▶ [MATERIAL SHOWN]
----------

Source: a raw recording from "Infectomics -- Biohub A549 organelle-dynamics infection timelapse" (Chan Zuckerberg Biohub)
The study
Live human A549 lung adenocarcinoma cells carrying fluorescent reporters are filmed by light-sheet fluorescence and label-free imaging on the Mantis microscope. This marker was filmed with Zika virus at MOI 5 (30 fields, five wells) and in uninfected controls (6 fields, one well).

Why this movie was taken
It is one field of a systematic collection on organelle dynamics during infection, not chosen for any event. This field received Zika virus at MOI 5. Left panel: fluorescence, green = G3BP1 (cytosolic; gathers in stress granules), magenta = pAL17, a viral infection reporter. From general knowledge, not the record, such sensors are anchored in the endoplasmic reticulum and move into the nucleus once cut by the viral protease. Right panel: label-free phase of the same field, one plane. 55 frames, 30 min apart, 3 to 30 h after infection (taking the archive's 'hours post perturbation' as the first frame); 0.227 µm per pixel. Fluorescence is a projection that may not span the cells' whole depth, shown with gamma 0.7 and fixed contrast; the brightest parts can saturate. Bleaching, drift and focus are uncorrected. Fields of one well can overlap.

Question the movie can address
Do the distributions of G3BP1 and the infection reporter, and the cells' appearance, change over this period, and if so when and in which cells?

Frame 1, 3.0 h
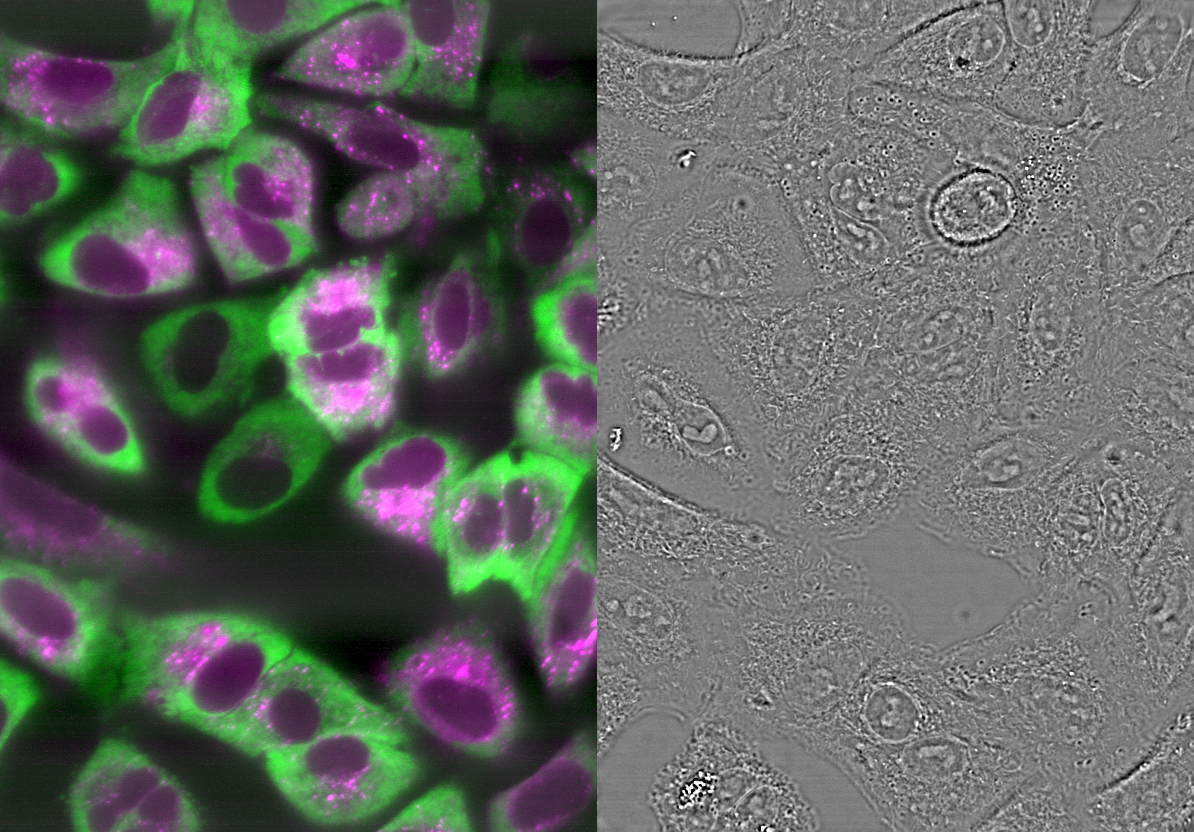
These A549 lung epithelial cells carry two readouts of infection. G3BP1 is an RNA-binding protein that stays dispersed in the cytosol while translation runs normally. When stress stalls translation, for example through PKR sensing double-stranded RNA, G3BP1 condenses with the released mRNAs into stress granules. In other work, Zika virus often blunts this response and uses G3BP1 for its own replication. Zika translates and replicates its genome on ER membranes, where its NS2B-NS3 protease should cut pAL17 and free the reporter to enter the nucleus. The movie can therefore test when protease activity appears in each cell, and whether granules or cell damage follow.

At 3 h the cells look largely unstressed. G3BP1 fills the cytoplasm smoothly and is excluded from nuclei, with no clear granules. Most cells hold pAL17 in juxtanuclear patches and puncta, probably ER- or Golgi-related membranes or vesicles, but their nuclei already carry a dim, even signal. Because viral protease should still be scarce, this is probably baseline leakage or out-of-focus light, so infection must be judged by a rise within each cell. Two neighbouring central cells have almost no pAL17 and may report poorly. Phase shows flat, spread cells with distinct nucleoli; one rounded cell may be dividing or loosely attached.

----------

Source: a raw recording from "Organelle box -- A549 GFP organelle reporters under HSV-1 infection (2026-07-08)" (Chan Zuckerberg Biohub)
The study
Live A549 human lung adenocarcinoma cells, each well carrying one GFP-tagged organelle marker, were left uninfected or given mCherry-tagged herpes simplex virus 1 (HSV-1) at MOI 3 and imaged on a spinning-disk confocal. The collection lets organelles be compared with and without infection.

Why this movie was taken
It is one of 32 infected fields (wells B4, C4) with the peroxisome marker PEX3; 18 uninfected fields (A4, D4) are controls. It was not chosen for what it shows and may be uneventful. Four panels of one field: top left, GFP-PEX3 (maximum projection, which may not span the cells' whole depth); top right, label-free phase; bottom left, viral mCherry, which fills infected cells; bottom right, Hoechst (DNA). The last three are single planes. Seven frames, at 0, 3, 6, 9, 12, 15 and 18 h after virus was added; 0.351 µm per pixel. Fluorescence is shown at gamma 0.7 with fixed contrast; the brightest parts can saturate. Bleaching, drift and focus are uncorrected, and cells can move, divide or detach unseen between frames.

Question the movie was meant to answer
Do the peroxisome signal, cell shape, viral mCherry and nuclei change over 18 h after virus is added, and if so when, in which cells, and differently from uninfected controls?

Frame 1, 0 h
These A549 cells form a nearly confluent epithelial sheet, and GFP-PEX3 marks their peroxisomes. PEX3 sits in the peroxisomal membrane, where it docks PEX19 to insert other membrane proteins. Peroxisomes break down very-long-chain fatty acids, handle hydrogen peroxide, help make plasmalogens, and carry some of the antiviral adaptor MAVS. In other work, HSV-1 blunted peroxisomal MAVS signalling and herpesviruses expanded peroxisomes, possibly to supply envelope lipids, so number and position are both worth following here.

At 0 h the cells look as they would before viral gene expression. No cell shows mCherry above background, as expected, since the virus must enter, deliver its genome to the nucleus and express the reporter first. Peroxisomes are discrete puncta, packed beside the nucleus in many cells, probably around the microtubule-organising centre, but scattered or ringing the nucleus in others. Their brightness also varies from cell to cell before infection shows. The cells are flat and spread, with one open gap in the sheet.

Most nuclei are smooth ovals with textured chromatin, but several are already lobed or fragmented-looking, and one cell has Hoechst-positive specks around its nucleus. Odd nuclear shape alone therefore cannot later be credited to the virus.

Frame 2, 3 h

----------

▶ [WORK ITEM]
Search the material for the word "Biohub". Each line where it is found must be copied.

▶ [REPLY]
Source: a raw recording from "Infectomics -- Biohub A549 organelle-dynamics infection timelapse" (Chan Zuckerberg Biohub)
Source: a raw recording from "Organelle box -- A549 GFP organelle reporters under HSV-1 infection (2026-07-08)" (Chan Zuckerberg Biohub)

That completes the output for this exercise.